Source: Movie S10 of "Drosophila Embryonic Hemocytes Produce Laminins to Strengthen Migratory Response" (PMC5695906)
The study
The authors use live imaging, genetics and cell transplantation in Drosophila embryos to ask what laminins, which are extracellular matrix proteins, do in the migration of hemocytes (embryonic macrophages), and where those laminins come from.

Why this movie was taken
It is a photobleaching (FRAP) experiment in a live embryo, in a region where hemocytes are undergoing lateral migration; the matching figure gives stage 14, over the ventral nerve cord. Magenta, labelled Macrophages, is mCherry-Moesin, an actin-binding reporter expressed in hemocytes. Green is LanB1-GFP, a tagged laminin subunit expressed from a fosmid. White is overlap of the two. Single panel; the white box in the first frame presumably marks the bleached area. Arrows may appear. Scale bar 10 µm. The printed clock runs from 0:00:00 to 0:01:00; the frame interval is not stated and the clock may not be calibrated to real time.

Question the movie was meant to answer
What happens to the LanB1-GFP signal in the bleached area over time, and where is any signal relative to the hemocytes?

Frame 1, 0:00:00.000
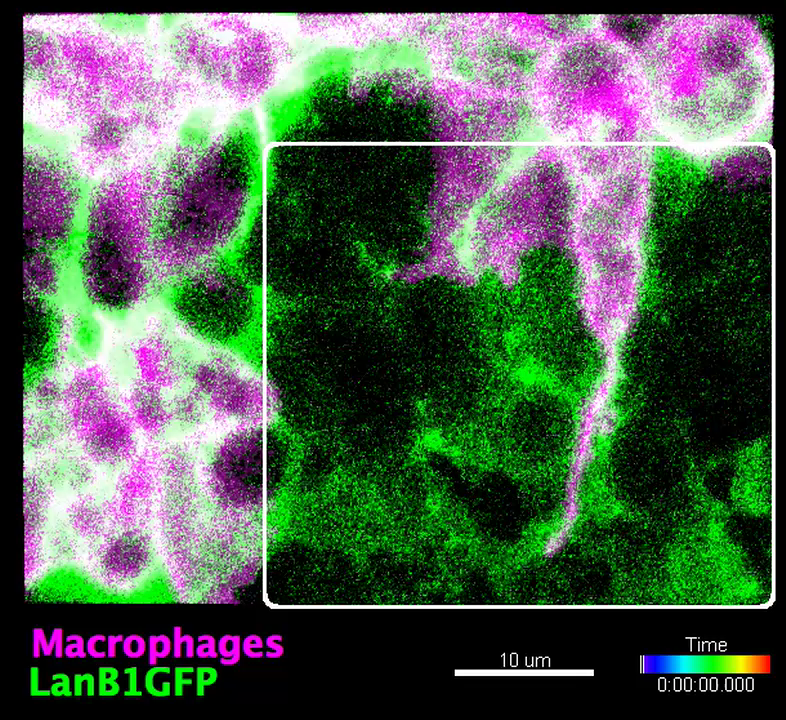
Hemocytes, the embryo's macrophages, are spreading laterally over the ventral nerve cord, through tissue spaces containing laminin. LanB1 is Drosophila's only laminin β chain; from other work, it assembles with α and γ chains before efficient secretion, and secreted laminin both fills the narrow fluid space in which hemocytes crawl and builds into matrix (PMC5714436). Because the fosmid tags LanB1 in any cell that expresses it, GFP alone cannot name the source.

The boxed area has not visibly been bleached: LanB1-GFP crosses its border without a step and is strong inside it. There it forms a bright band beside one hemocyte and a mesh of patches around dark oval profiles, probably unlabelled cells. One hemocyte reaches into this ground, its body tapering into a slender, Moesin-rich process about 15 µm long, with laminin along its flanks. Laminin also lies well away from any labelled hemocyte, so contact with a hemocyte is not needed to hold it there. In the crowded hemocytes outside, saturation and optical blur prevent separating laminin inside cells from laminin on their surfaces. This is the native pattern against which bleaching and recovery should be judged.

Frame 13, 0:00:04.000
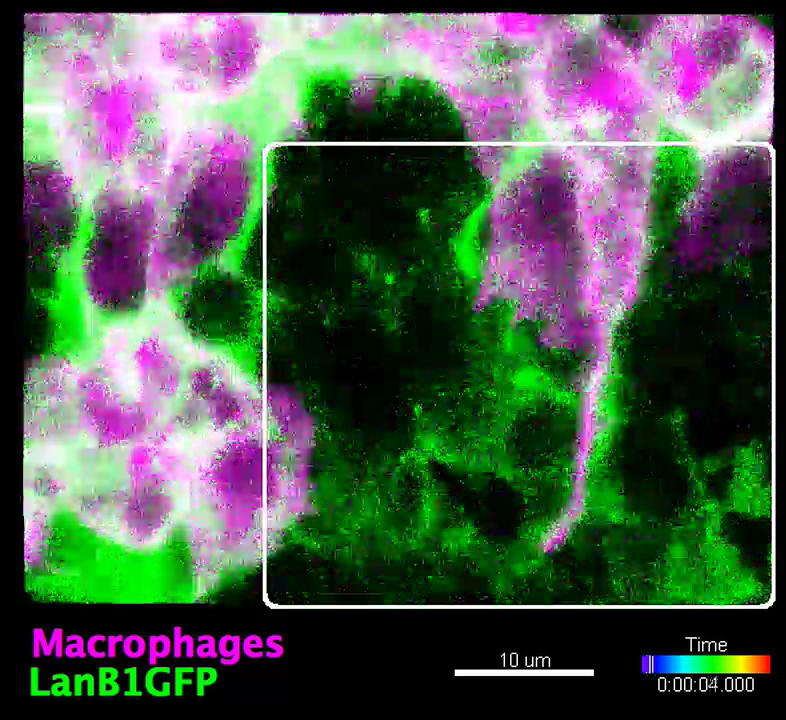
Hemocytes are extending over laminin-bearing ground while the laminin itself stays put. Beside the slender process, a broad, Moesin-rich lamella advances about 7 µm along the process base, while hemocyte material on its far side withdraws. The process tip stays put, so it may be anchored and guiding the spread. From the neighbouring cluster, a hemocyte first pushes out a pointed protrusion, then broadens it into a lobe; another enters from the opposite side. Actin polymerisation probably drives these advances. Several micrometres in four seconds is too fast for hemocytes, so the clock probably counts in minutes; the authors' companion movie of lateral migration also gives three frames to each clock minute.

The LanB1 band beside the lamella was present at the start and now stands clear largely because the overlying hemocyte has retreated, placing this laminin outside that cell's labelled area. Elsewhere the patches keep their shapes and nearly their brightness, so the laminin pattern is steadier than the cells crossing it, although old and new molecules could be exchanging unseen. The advancing hemocytes carry some overlapping laminin signal, but have left no clear new deposit.

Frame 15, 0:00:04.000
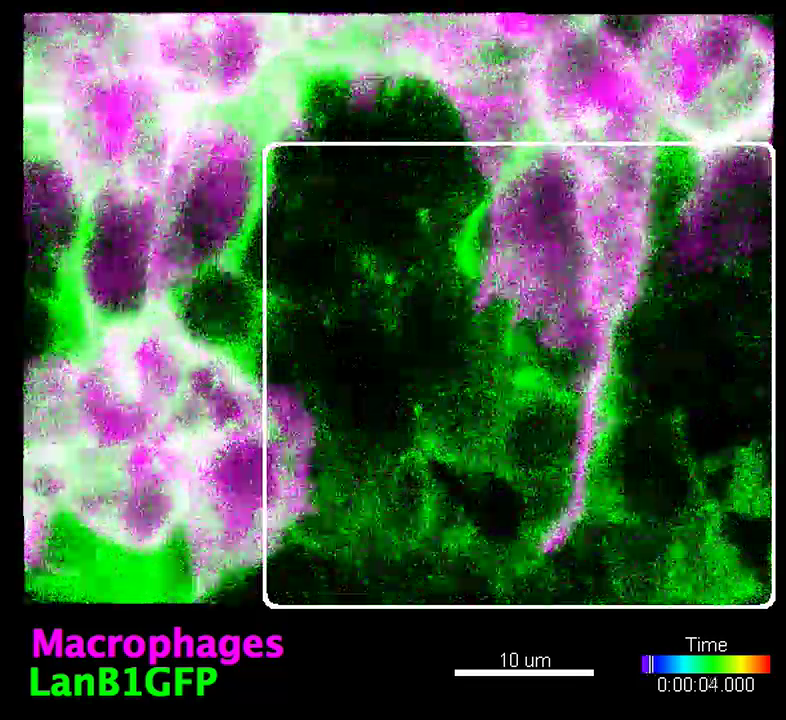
Neither the hemocytes nor the laminin visibly changed. The lamella's ragged front, the process tip and the lobe entering from the neighbouring cluster hold their positions, and the LanB1-GFP patches keep their shapes and brightness. The clock has not advanced, so this is probably the same time point shown again. It therefore cannot be read as a pause in migration or as evidence that the laminin is stable.

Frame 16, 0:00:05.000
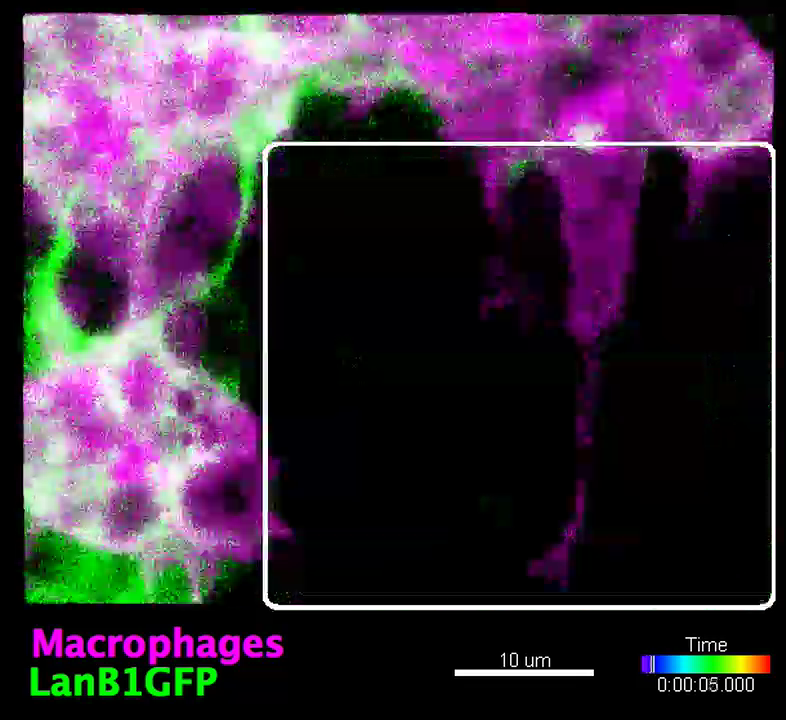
The bleach happens now: LanB1-GFP almost vanishes inside the box, falling to about 1% of its displayed level, including the band beside the lamella and the patchy matrix around the process, while it stays strong around the hemocytes on the unbleached side. The laser destroys GFP fluorescence, not laminin, so hemocytes probably still contact the same, now dark, matrix. Returning signal must therefore be laminin newly secreted, carried in by cells or diffused in from outside.

The tapering hemocyte survives, its Moesin-rich body and process dimmer but continuous. The process tip has splayed into a small foot and reached 2–3 µm farther, so actin remodelling continues. The lamella beside it is reduced to faint fragments, and the neighbouring cluster's lobe has shrunk; mCherry bleaching or retraction could explain both.

Laminin overlap also falls in hemocytes just beyond the box, so bleaching probably spilled over, but one compact bright spot remains in the tapering cell's body at the box edge. This is the baseline for recovery.

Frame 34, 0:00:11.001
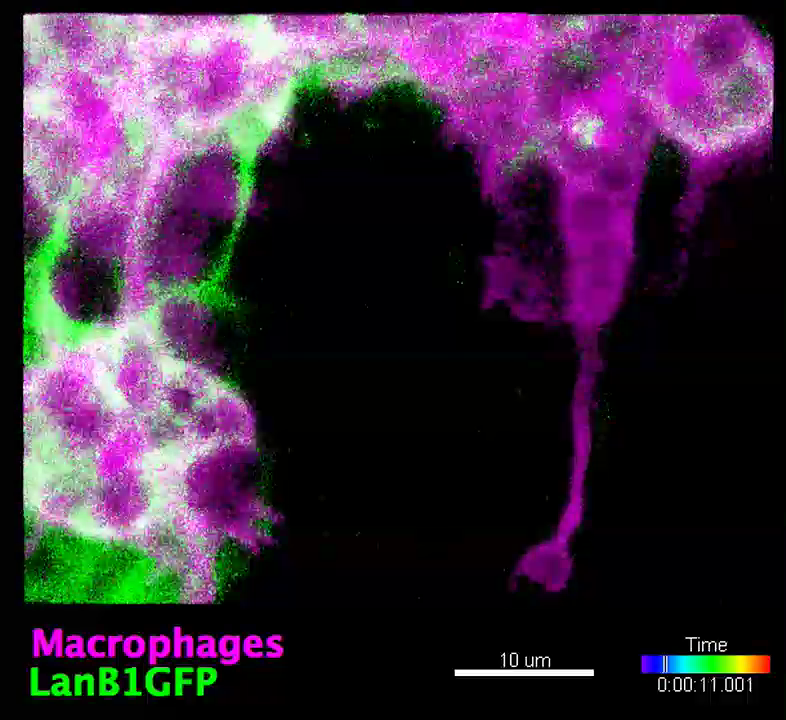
The tapering hemocyte refills with mCherry-Moesin while the laminin around it stays dark. Its body and process regain signal progressively, the splayed foot rounds into a compact bulb, and the lamella beside it returns last as a ragged sheet. Unbleached reporter probably diffuses in from the part of the cell outside the box and rebinds actin as filaments turn over. This suggests that much of the lamella's earlier loss was bleaching, though some regrowth is likely too.

LanB1-GFP shows no convincing rise in the matrix or along the process, and the bright laminin bands still end sharply near the box edge. Laminin here is therefore not exchanging quickly with its surroundings, as expected if much of it is bound into a network. A freely mobile pool is not excluded, because in other work laminin over the nerve cord has a substantial mobile fraction (PMC5714436). Any delivery by this hemocyte remains below detection.

Just outside the box, the rounded hemocyte that lost laminin signal to spillover has not regained it. In the neighbouring cluster, thin strands broaden into a protrusion across unbleached laminin.

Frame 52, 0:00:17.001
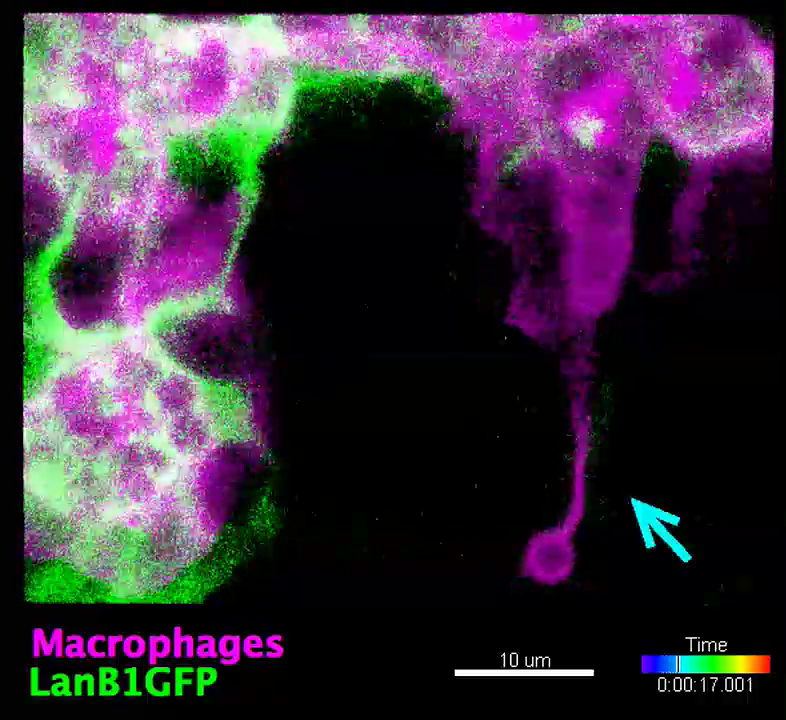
The first hint of laminin return appears beside the tapering hemocyte's process: a weak LanB1-GFP haze builds along one flank, near where the arrow now points, while the wider bleached space stays dark. Its position fits local secretion or deposition by this hemocyte, but it is barely above background and could also come from unseen cells or incompletely bleached matrix. The haze lies next to the Moesin signal rather than clearly within it.

The process thins and loses Moesin signal near its base as its foot rounds into a smooth bulb with a Moesin-rich rim. The adjoining lamella narrows toward the cell body, so this hemocyte is partly withdrawing its front, probably through actin disassembly and contraction.

In the unbleached cluster, hemocytes round up or shift, and laminin bands tighten around an enlarging oval profile. Stronger laminin signal at the box edge emerges mainly where hemocytes pull back, so it probably reflects uncovering or movement of existing laminin more than new deposition.

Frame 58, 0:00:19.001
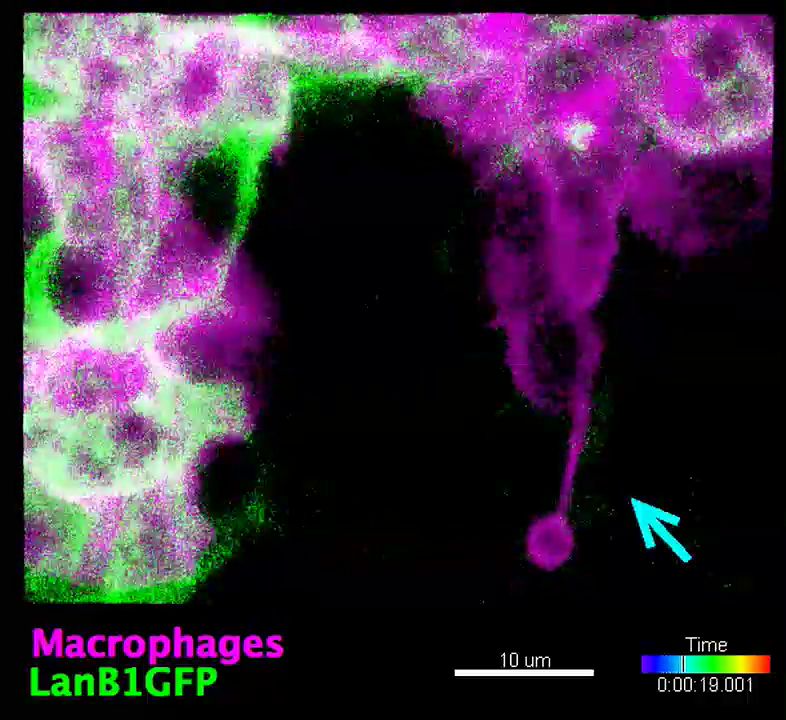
The tapering hemocyte is advancing again, reversing its recent partial withdrawal: its lamella spreads about 5–6 µm down the process in two steps, first as a ragged sheet along the base, then as an open loop that rejoins the shaft. Actin polymerisation at the sheet's margin probably drives this. Meanwhile the process straightens and its bulb draws back about 1 µm, suggesting tension along the shaft. The earlier retreat was therefore part of a cycle of extension and retraction.

A faint LanB1-GFP patch now appears a few micrometres ahead of the cell's side lamella, near the place where the bright band lay before the bleach and where no labelled membrane yet reaches. Laminin can therefore return to an old site without renewed hemocyte contact, probably by diffusing to it and binding. The weak haze beside the process persists, making random noise less likely, but it barely strengthens, so local hemocyte secretion remains plausible but unproven.

A second hemocyte broadens its protrusion beside the tapering cell, and one from the neighbouring cluster bulges into the bleached space without clearly carrying laminin there. Within that cluster, Moesin disappears from an oval profile, probably exposing an unlabelled cell or space as a hemocyte shifts.

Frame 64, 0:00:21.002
####
**What needs to be done**
Please retype the data exactly as it appears, but without any of its pictures.

**Output of the exercise**
Source: Movie S10 of "Drosophila Embryonic Hemocytes Produce Laminins to Strengthen Migratory Response" (PMC5695906)
The study
The authors use live imaging, genetics and cell transplantation in Drosophila embryos to ask what laminins, which are extracellular matrix proteins, do in the migration of hemocytes (embryonic macrophages), and where those laminins come from.

Why this movie was taken
It is a photobleaching (FRAP) experiment in a live embryo, in a region where hemocytes are undergoing lateral migration; the matching figure gives stage 14, over the ventral nerve cord. Magenta, labelled Macrophages, is mCherry-Moesin, an actin-binding reporter expressed in hemocytes. Green is LanB1-GFP, a tagged laminin subunit expressed from a fosmid. White is overlap of the two. Single panel; the white box in the first frame presumably marks the bleached area. Arrows may appear. Scale bar 10 µm. The printed clock runs from 0:00:00 to 0:01:00; the frame interval is not stated and the clock may not be calibrated to real time.

Question the movie was meant to answer
What happens to the LanB1-GFP signal in the bleached area over time, and where is any signal relative to the hemocytes?

Frame 1, 0:00:00.000
Hemocytes, the embryo's macrophages, are spreading laterally over the ventral nerve cord, through tissue spaces containing laminin. LanB1 is Drosophila's only laminin β chain; from other work, it assembles with α and γ chains before efficient secretion, and secreted laminin both fills the narrow fluid space in which hemocytes crawl and builds into matrix (PMC5714436). Because the fosmid tags LanB1 in any cell that expresses it, GFP alone cannot name the source.

The boxed area has not visibly been bleached: LanB1-GFP crosses its border without a step and is strong inside it. There it forms a bright band beside one hemocyte and a mesh of patches around dark oval profiles, probably unlabelled cells. One hemocyte reaches into this ground, its body tapering into a slender, Moesin-rich process about 15 µm long, with laminin along its flanks. Laminin also lies well away from any labelled hemocyte, so contact with a hemocyte is not needed to hold it there. In the crowded hemocytes outside, saturation and optical blur prevent separating laminin inside cells from laminin on their surfaces. This is the native pattern against which bleaching and recovery should be judged.

Frame 13, 0:00:04.000
Hemocytes are extending over laminin-bearing ground while the laminin itself stays put. Beside the slender process, a broad, Moesin-rich lamella advances about 7 µm along the process base, while hemocyte material on its far side withdraws. The process tip stays put, so it may be anchored and guiding the spread. From the neighbouring cluster, a hemocyte first pushes out a pointed protrusion, then broadens it into a lobe; another enters from the opposite side. Actin polymerisation probably drives these advances. Several micrometres in four seconds is too fast for hemocytes, so the clock probably counts in minutes; the authors' companion movie of lateral migration also gives three frames to each clock minute.

The LanB1 band beside the lamella was present at the start and now stands clear largely because the overlying hemocyte has retreated, placing this laminin outside that cell's labelled area. Elsewhere the patches keep their shapes and nearly their brightness, so the laminin pattern is steadier than the cells crossing it, although old and new molecules could be exchanging unseen. The advancing hemocytes carry some overlapping laminin signal, but have left no clear new deposit.

Frame 15, 0:00:04.000
Neither the hemocytes nor the laminin visibly changed. The lamella's ragged front, the process tip and the lobe entering from the neighbouring cluster hold their positions, and the LanB1-GFP patches keep their shapes and brightness. The clock has not advanced, so this is probably the same time point shown again. It therefore cannot be read as a pause in migration or as evidence that the laminin is stable.

Frame 16, 0:00:05.000
The bleach happens now: LanB1-GFP almost vanishes inside the box, falling to about 1% of its displayed level, including the band beside the lamella and the patchy matrix around the process, while it stays strong around the hemocytes on the unbleached side. The laser destroys GFP fluorescence, not laminin, so hemocytes probably still contact the same, now dark, matrix. Returning signal must therefore be laminin newly secreted, carried in by cells or diffused in from outside.

The tapering hemocyte survives, its Moesin-rich body and process dimmer but continuous. The process tip has splayed into a small foot and reached 2–3 µm farther, so actin remodelling continues. The lamella beside it is reduced to faint fragments, and the neighbouring cluster's lobe has shrunk; mCherry bleaching or retraction could explain both.

Laminin overlap also falls in hemocytes just beyond the box, so bleaching probably spilled over, but one compact bright spot remains in the tapering cell's body at the box edge. This is the baseline for recovery.

Frame 34, 0:00:11.001
The tapering hemocyte refills with mCherry-Moesin while the laminin around it stays dark. Its body and process regain signal progressively, the splayed foot rounds into a compact bulb, and the lamella beside it returns last as a ragged sheet. Unbleached reporter probably diffuses in from the part of the cell outside the box and rebinds actin as filaments turn over. This suggests that much of the lamella's earlier loss was bleaching, though some regrowth is likely too.

LanB1-GFP shows no convincing rise in the matrix or along the process, and the bright laminin bands still end sharply near the box edge. Laminin here is therefore not exchanging quickly with its surroundings, as expected if much of it is bound into a network. A freely mobile pool is not excluded, because in other work laminin over the nerve cord has a substantial mobile fraction (PMC5714436). Any delivery by this hemocyte remains below detection.

Just outside the box, the rounded hemocyte that lost laminin signal to spillover has not regained it. In the neighbouring cluster, thin strands broaden into a protrusion across unbleached laminin.

Frame 52, 0:00:17.001
The first hint of laminin return appears beside the tapering hemocyte's process: a weak LanB1-GFP haze builds along one flank, near where the arrow now points, while the wider bleached space stays dark. Its position fits local secretion or deposition by this hemocyte, but it is barely above background and could also come from unseen cells or incompletely bleached matrix. The haze lies next to the Moesin signal rather than clearly within it.

The process thins and loses Moesin signal near its base as its foot rounds into a smooth bulb with a Moesin-rich rim. The adjoining lamella narrows toward the cell body, so this hemocyte is partly withdrawing its front, probably through actin disassembly and contraction.

In the unbleached cluster, hemocytes round up or shift, and laminin bands tighten around an enlarging oval profile. Stronger laminin signal at the box edge emerges mainly where hemocytes pull back, so it probably reflects uncovering or movement of existing laminin more than new deposition.

Frame 58, 0:00:19.001
The tapering hemocyte is advancing again, reversing its recent partial withdrawal: its lamella spreads about 5–6 µm down the process in two steps, first as a ragged sheet along the base, then as an open loop that rejoins the shaft. Actin polymerisation at the sheet's margin probably drives this. Meanwhile the process straightens and its bulb draws back about 1 µm, suggesting tension along the shaft. The earlier retreat was therefore part of a cycle of extension and retraction.

A faint LanB1-GFP patch now appears a few micrometres ahead of the cell's side lamella, near the place where the bright band lay before the bleach and where no labelled membrane yet reaches. Laminin can therefore return to an old site without renewed hemocyte contact, probably by diffusing to it and binding. The weak haze beside the process persists, making random noise less likely, but it barely strengthens, so local hemocyte secretion remains plausible but unproven.

A second hemocyte broadens its protrusion beside the tapering cell, and one from the neighbouring cluster bulges into the bleached space without clearly carrying laminin there. Within that cluster, Moesin disappears from an oval profile, probably exposing an unlabelled cell or space as a hemocyte shifts.

Frame 64, 0:00:21.002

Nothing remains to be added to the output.